To Love or Not to Be: Janek Ledecký’s Musical Hamlet and Shakespeare Negotiations in Korea
Abstract
Popular Entertainment Studies, Vol. 7, Issue 1-2, pp. 75-92 ISSN 1837-9303 © 2016 The Author. Published by the School of
Creative Arts, Faculty of Education & Arts, The University of Newcastle, Australia.

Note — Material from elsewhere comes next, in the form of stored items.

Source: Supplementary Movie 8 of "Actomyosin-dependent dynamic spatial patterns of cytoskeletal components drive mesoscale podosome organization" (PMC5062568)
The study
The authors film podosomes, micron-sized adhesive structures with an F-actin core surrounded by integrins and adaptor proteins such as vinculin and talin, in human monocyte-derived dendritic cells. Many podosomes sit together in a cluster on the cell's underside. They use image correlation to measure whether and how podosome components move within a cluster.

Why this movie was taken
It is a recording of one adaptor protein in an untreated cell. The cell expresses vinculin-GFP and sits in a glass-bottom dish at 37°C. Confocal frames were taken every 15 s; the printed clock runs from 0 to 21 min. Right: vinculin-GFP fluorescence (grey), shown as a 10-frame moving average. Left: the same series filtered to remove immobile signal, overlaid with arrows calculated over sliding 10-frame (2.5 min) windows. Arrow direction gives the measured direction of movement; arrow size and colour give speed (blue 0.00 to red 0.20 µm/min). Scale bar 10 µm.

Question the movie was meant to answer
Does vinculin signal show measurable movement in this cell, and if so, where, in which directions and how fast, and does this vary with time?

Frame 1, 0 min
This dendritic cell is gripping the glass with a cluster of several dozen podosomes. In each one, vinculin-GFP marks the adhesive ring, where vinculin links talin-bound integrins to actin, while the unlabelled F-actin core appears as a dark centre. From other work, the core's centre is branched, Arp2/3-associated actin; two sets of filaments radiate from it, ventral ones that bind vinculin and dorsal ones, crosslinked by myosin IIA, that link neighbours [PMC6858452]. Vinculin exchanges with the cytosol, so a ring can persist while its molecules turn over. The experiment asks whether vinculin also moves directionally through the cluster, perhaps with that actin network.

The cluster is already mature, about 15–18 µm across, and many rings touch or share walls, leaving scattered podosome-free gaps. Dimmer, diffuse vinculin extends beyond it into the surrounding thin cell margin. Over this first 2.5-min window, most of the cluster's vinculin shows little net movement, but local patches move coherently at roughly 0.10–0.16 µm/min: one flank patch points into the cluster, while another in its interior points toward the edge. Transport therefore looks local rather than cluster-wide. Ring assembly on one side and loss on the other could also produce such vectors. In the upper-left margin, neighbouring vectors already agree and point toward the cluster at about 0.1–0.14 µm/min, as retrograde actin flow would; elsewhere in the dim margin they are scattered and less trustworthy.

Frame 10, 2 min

To Love or Not to Be: Janek Ledecký’s Musical Hamlet and Shakespeare Negotiations in Korea
Janek Ledecký’s Musical Hamlet is a significant addition to Shakespeare’s musicology that deserves scholarly attention. This Czech-originated musical, which ran worldwide from 1999 to 2012, is a rare version of the play that successfully accommodates the tragic in a commercial musical form. This article examines the birth of Musical Hamlet as tragic melodrama in relation to the rise of the mega-musical. After a brief description of how it is adapted into a tragic romance, it considers Shakespeare’s relation to popular culture, particularly in the South Korean context, examining the production, marketing and reception of Musical Hamlet in Seoul. The four revivals of Musical Hamlet in Korea record a process of careful negotiations between Shakespeare and the theatre market to produce a middlebrow cultural entertainment. Shakespeare’s dwindling share in the negotiations demonstrates the dominance of late capitalist nobrow over residual high art in the cultural geography of South Korea.